A cilantro Cyclospora outbreak has sickened 218 people in Texas and Wisconsin this summer. Normally, Cyclospora infections are associated with travel to developing countries. But for the last three summers, the parasite has travelled here.
In 2013, 631 people in 25 states were sickened in multiple, overlapping Cyclospora outbreaks from June through December. Health investigators determined that the outbreaks had multiple food sources and that most of the illnesses were linked to tainted produce imported from Mexico.
About 80 percent of the cases were from three states: Iowa, Nebraska and Texas. The 227 cases in Iowa and Nebraska were linked to a commercial bagged salad mix produced by Taylor Farms of Mexico and served at Olive Graden and Red Lobster restaurants. Several lawsuits were filed.
Attorney Ryan Osterholm represented an Iowa woman who contracted a Cyclospora infection after eating at an Olive Garden. She was sick for several weeks and made three trips to the emergency room, according to the complaint.
Cyclospora causes an infection called cyclosporiasis which causes profuse, often explosive, diarrhea that can last up to two months. Other cyclosporiasis symptoms, which can also last more than 60 days, include abdominal cramps, bloating, gas, nausea, fatigue, loss of appetite, weight loss, vomiting, body aches, low-grade fever, and other flu-like symptoms.
The 270 Texas cases in 2013 were linked to contaminated cilantro imported from the Puebla region of Mexico. The cause of the remaining 126 illnesses was never identified.
In 2014, 126 people in Texas were sickened by cilantro sold at grocery stores and served at restaurants. Health officials never disclosed the name of the establishments linked to the outbreak because there was was no product left to test by the time illnesses were discovered. But they did trace back the contaminated cilantro to farms in Mexico’s Puebla region.
So far this summer, 210 cases have been reported in Texas, many of them in Travis County which includes the Austin metropolitan area. The Austin, Dallas and San Antonio metro areas have also been hard hit.
In Wisconsin, eight cases have been linked to the tainted cilantro. All of those who became ill ate at the same restaurant the name of which has not been disclosed by health officials.
U.S. Food and Drug Administration (FDA) officials investigating the outbreak visited cilantro farms and processing facilities in the Puebla area where they found human waste and toilet paper in the fields and other unsanitary conditions.
Several of the operations had no toilet or hand washing facilities. Others lacked soap, toilet paper, paper towels or running water. Crates used to transport the vegetables were visibly dirty, and water used to wash cilantro was vulnerable to contamination from sewage/septic systems. At one firm, water in a holding tank used for employee hand washing contained Cyclospora.

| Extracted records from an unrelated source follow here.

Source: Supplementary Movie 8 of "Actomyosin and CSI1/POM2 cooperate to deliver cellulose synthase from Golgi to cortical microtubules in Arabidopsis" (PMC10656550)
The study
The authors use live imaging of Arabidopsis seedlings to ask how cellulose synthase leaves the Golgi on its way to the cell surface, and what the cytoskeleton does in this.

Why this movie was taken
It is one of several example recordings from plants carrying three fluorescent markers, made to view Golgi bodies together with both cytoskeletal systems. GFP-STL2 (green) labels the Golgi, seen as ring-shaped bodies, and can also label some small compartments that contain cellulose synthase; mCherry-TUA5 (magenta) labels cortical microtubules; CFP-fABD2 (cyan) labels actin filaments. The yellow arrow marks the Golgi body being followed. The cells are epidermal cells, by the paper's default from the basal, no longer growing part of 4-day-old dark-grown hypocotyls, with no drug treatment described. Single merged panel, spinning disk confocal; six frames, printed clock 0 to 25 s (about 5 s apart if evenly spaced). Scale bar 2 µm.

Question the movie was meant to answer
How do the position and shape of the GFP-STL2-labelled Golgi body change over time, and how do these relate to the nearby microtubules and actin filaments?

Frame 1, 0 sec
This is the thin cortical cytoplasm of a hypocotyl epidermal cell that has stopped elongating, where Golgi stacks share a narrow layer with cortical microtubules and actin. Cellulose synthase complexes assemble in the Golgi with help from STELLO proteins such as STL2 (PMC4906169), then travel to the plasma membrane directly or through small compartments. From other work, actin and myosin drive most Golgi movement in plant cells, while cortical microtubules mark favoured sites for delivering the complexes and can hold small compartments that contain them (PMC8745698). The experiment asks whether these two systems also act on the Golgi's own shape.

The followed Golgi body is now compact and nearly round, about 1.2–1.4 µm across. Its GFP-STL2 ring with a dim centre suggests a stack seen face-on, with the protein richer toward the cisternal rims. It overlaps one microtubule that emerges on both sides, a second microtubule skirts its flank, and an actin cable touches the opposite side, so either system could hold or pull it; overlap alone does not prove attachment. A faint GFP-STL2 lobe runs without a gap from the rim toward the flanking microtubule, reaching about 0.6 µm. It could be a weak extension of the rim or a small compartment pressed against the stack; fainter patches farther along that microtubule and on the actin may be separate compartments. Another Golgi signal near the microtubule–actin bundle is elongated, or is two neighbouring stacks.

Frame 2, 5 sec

Based on these findings, the FDA concluded that cilantro was being contaminated when the parasite was shed in human feces left in the growing fields and issued an import alert on cilantro from that area. The alert essentially bans cilantro imports from that area, allowing U.S. officials to detain without physical inspection any shipments of fresh in tact or chopped cilantro from the Puebla region from April 1 through August 31. But no cilantro is recalled at this time.
Why no recall? Because, according to the FDA alert, “no single supplier (including retail outlets or distribution centers), packing date, shipping date, or lot code can explain all the illnesses.” The distribution was widespread.
That doesn’t leave cilantro-loving consumers much to go on. The safest route would be to stick with domestic sources of cilantro when shopping at grocery stores and to think carefully about ingredients in dishes when ordering out at restaurants.
Cyclospora is difficult, almost impossible to wash off. And the hardy parasite can survive periods of freezing temperatures. Killing cyclospora with cold temperatures requires that it be frozen for 24 to 48 hours at temperatures lower than 24.8˚ At freezing temperatures above 25˚ F, Cyclospora can survive. But it can’t survive high temperatures, cooking kills the parasite.
Anyone who does develop symptoms should see a doctor. Tests can confirm if there is a parasitic infection and antibiotics can treat it. Cyclosporiasis is normally treated with Bactrim, Septra, or Cotrim. These drugs contain sulfa and those with allergies to sulfa cannot take it.
In addition to the outbreaks over the last three summers, there has been one other Cyclospora outbreak linked to to cilantro. In 2011, 12 people who ate at a Florida restaurant developed infections.
Other kinds of produce have also caused Cyclospora outbreaks. Raspberries, snow peas, basil, and mesclun have been named as outbreak sources in the past. Last August, three people in the southeastern part of Michigan developed cyclosporiasis. The food source was never identified.